There were also suspicions Miliband had decided to listen to business bosses who he has alienated of late and water down his proposals.
But it was the fact this policy was unveiled as the shadow cabinet visited Scotland that was the more significant factor.
Labour has come under attack for not engaging enough in the anti-independence "Better Together" campaign, which is currently losing ground to the SNP's Alex Salmond.
The latest "poll of polls" for The Independent newspaper, by John Curtice of Strathclyde University, shows the number of Scots backing independence has risen from 38% to 44% since February last year, while the "No" camp has seen its support drop from 62% to 56%.
Observers in Scotland believe this narrowing was inevitable as voters began to focus on the arguments, but many believe the gap will start to widen again as polling day in September approaches and minds are focused. Still, Labour feels the need to up its game.
But there is a difficult history for Labour in Scotland, whose politics it dominated for decades. It was finally ousted by Salmond's forces in 2007 after Tony Blair introduced devolution, partly because it was seen as the establishment party.

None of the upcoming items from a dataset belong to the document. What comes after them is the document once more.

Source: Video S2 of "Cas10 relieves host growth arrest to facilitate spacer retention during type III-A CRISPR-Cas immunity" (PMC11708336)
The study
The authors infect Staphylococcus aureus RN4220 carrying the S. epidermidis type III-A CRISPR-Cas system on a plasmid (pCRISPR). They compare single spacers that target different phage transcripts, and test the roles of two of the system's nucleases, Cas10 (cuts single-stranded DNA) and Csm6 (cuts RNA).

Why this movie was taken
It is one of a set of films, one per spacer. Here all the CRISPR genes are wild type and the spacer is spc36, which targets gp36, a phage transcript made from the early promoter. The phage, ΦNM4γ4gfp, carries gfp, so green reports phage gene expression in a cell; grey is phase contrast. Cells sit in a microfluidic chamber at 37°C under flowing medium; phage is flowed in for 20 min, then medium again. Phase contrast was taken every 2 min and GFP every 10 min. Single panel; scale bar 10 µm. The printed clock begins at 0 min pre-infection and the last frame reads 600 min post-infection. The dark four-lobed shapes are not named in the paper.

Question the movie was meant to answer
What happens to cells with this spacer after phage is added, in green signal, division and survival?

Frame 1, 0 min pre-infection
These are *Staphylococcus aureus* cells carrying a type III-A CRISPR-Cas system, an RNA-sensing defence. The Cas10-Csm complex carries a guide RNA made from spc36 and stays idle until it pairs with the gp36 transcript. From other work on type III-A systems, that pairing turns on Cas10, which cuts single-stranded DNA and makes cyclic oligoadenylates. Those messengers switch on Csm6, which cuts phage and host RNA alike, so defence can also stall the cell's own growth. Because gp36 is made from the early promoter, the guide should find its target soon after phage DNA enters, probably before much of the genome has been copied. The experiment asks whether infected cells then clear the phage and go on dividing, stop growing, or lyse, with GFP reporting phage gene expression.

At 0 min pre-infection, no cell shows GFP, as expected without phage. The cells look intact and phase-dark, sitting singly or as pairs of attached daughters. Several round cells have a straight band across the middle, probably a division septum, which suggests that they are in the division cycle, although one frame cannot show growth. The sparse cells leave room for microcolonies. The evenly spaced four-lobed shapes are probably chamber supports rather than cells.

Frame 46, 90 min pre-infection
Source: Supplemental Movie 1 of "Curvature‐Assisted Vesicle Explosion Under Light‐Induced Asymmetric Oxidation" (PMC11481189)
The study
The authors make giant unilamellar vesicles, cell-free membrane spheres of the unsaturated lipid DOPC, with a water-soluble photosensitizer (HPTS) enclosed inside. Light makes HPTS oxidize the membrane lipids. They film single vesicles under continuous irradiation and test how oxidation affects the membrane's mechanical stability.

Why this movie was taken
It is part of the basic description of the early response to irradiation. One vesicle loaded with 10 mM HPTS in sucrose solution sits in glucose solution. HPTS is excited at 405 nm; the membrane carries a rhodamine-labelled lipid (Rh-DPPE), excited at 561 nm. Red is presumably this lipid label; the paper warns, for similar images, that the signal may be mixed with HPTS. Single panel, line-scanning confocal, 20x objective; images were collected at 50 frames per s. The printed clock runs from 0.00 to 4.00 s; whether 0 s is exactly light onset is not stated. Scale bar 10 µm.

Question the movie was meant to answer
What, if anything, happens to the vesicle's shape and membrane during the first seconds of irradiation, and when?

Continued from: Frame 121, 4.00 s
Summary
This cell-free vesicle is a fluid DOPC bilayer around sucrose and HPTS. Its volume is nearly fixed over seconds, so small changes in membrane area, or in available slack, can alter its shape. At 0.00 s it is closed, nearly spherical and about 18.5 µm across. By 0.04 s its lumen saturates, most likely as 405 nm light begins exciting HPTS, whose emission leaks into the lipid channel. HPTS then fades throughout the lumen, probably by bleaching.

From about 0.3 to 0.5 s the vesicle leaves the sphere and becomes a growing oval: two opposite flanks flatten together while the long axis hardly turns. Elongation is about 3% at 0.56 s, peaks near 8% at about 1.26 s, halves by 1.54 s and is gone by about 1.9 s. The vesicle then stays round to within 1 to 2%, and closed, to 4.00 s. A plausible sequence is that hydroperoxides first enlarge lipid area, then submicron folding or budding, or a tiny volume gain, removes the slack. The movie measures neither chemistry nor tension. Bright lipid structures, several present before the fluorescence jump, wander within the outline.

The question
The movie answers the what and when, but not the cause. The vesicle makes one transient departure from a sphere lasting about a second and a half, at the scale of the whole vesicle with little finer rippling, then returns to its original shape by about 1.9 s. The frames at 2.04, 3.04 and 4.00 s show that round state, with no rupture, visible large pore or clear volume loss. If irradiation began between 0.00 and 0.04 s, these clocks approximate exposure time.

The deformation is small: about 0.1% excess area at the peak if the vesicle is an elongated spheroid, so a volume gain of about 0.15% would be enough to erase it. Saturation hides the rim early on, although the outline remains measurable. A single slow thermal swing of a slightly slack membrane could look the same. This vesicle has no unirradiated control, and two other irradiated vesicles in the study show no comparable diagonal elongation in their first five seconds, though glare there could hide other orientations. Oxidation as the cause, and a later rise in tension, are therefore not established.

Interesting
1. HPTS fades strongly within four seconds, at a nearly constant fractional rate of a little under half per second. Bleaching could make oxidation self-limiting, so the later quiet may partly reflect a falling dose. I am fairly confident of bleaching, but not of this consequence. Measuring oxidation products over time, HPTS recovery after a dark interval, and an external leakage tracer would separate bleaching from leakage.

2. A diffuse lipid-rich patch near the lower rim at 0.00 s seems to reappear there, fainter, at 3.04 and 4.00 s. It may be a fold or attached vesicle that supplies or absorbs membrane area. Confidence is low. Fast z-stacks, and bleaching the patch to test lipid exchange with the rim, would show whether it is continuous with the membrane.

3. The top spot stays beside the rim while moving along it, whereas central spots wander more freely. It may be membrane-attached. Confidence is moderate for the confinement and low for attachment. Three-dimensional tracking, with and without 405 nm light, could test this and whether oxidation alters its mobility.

But it is still the only party that can effectively take on the SNP and it was noted that Salmond recently made a direct plea to Labour supporters to put aside their political loyalties and vote "Yes" in the referendum on the basis it was not a vote for his party.
A "No" vote is important for Miliband because, without Scottish Labour MPs, the party would find it difficult to win a majority in Westminster. Although talk that separation would guarantee the Tories permanent power in the rest of the country is overblown – Tony Blair didn't need Scotland.
The first sign of Labour upping its game north of the border came when former prime minister Gordon Brown, a hugely-respected figure in Scotland, joined the campaign. Now, by taking his shadow cabinet to Glasgow, Miliband is further beefing it up.
A large part of Miliband's pitch was to tackle the notion that independence was the best way for Scotland to avoid Tory rule from Westminster, insisting he believed there was a real chance Labour would win in 2015.
A Labour government in Westminster would be the best way to ensure social justice and fairness at work was spread across the country, something that would be more difficult if the UK was split, he said.
"The reason the SNP has nothing to say about ending zero-hours contracts is simple. They know that if Scotland left the UK it would be harder to end them either here or in what is left of the UK.
"If we had a border running between Scotland and the rest of the UK, governments on both sides would be under intense pressure from powerful interests to undercut the other by lowering tax rates for the richest or worsen wages for everyone else," he said.
"By working together we can ensure that the Tory Government in Westminster is just for one more Christmas," he added.
That is a powerful message in Scotland, but the down side of making his zero hours announcement alongside an intervention in the independence campaign, however, was that the two messages were in danger of tripping over each other with both losing some of their impact.